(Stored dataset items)
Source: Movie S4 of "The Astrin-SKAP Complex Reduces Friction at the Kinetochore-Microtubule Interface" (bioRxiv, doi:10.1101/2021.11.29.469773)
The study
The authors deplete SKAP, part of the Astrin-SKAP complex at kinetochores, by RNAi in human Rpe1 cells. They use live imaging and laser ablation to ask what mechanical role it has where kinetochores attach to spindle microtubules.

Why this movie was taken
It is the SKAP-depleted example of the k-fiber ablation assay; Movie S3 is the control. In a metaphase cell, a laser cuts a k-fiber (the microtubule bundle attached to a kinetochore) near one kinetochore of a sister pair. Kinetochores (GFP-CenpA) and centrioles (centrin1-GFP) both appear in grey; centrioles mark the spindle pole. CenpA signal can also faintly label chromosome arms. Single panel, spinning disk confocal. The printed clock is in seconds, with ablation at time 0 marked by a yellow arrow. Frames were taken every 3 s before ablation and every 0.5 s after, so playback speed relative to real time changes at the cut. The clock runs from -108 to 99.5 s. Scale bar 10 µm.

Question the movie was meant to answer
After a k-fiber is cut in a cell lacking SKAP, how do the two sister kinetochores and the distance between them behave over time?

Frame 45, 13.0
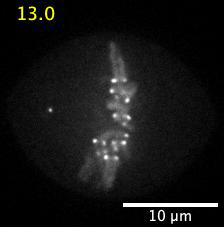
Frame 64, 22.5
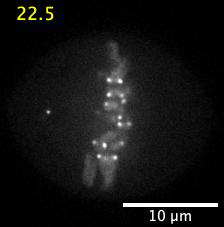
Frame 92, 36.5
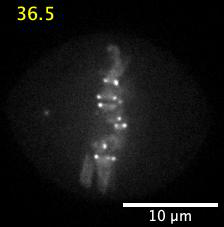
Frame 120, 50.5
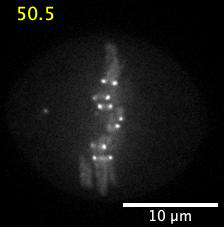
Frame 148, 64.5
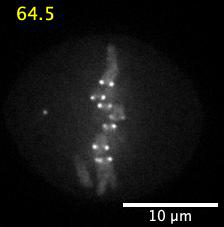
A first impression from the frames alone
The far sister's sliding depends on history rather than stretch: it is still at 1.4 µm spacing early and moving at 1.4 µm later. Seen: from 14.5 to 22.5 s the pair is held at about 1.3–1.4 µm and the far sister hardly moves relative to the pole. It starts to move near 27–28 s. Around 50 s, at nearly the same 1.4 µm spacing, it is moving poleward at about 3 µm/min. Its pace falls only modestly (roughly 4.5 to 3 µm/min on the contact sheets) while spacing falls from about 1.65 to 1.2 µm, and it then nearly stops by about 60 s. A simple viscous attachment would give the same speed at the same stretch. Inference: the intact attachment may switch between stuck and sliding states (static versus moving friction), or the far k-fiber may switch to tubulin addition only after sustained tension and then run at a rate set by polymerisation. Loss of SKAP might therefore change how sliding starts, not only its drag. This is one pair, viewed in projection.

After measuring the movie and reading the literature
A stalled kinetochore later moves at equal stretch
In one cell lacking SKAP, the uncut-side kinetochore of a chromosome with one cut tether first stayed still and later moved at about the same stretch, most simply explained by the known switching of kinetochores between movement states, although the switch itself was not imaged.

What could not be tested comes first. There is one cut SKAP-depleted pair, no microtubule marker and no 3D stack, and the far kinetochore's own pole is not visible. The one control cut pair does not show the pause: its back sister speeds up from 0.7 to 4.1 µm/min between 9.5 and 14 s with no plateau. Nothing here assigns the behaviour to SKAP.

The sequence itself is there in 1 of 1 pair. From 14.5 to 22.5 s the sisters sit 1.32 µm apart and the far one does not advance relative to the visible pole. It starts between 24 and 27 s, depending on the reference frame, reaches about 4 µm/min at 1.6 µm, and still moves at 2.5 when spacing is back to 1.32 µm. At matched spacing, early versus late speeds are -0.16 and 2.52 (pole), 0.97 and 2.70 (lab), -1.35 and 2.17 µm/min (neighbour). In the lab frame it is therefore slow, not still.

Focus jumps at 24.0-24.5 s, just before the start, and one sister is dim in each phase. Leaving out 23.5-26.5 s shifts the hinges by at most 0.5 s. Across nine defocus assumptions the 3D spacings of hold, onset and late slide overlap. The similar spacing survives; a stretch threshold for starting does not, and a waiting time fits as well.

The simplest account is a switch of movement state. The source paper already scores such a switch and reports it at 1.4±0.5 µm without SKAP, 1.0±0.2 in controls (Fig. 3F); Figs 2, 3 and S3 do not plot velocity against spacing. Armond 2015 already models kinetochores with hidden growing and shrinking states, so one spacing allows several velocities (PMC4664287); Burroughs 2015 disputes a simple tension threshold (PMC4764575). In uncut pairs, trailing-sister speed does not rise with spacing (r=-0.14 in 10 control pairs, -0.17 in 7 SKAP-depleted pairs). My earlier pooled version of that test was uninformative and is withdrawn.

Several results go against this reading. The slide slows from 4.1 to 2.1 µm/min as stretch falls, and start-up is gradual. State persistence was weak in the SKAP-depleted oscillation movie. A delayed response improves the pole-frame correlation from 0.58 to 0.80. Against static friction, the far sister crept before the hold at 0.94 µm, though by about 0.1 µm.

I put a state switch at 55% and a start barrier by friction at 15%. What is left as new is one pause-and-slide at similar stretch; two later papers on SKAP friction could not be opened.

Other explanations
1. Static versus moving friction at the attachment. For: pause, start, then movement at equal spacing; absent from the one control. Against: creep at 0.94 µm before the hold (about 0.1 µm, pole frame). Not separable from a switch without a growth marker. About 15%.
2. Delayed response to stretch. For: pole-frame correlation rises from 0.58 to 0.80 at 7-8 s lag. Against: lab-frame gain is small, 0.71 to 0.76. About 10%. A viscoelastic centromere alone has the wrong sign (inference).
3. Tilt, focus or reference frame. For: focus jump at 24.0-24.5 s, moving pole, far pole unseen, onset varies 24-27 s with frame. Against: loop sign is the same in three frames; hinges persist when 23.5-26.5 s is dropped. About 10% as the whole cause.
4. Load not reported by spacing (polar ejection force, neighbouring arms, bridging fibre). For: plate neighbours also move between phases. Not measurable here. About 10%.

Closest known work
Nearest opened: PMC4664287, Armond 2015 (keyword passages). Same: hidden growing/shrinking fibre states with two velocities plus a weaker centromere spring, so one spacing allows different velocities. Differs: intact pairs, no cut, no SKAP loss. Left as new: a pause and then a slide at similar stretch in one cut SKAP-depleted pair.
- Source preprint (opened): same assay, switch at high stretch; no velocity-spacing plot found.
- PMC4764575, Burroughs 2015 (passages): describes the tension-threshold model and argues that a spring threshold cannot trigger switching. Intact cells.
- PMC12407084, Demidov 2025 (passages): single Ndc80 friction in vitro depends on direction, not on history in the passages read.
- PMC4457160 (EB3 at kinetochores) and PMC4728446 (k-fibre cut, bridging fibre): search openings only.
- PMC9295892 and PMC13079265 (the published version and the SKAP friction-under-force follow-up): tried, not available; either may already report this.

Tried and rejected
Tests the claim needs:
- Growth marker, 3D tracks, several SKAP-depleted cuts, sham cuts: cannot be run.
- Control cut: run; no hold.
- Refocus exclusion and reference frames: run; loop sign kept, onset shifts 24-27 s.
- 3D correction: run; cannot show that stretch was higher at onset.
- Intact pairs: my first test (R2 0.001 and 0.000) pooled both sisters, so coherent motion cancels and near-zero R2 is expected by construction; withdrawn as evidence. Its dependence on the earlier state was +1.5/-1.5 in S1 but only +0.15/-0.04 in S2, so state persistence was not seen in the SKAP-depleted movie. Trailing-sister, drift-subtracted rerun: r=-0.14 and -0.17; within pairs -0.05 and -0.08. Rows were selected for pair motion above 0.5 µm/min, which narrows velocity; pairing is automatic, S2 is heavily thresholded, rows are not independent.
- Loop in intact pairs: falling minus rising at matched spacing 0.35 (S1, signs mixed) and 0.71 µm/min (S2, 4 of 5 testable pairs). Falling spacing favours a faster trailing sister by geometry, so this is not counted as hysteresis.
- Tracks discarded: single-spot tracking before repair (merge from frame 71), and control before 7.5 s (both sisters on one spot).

### Description of the task
Beginning with the first entry above, reproduce every line verbatim until the line with "Frame 148, 64.5", which is included too; omit pictures.

### Solution
Source: Movie S4 of "The Astrin-SKAP Complex Reduces Friction at the Kinetochore-Microtubule Interface" (bioRxiv, doi:10.1101/2021.11.29.469773)
The study
The authors deplete SKAP, part of the Astrin-SKAP complex at kinetochores, by RNAi in human Rpe1 cells. They use live imaging and laser ablation to ask what mechanical role it has where kinetochores attach to spindle microtubules.

Why this movie was taken
It is the SKAP-depleted example of the k-fiber ablation assay; Movie S3 is the control. In a metaphase cell, a laser cuts a k-fiber (the microtubule bundle attached to a kinetochore) near one kinetochore of a sister pair. Kinetochores (GFP-CenpA) and centrioles (centrin1-GFP) both appear in grey; centrioles mark the spindle pole. CenpA signal can also faintly label chromosome arms. Single panel, spinning disk confocal. The printed clock is in seconds, with ablation at time 0 marked by a yellow arrow. Frames were taken every 3 s before ablation and every 0.5 s after, so playback speed relative to real time changes at the cut. The clock runs from -108 to 99.5 s. Scale bar 10 µm.

Question the movie was meant to answer
After a k-fiber is cut in a cell lacking SKAP, how do the two sister kinetochores and the distance between them behave over time?

Frame 45, 13.0
Frame 64, 22.5
Frame 92, 36.5
Frame 120, 50.5
Frame 148, 64.5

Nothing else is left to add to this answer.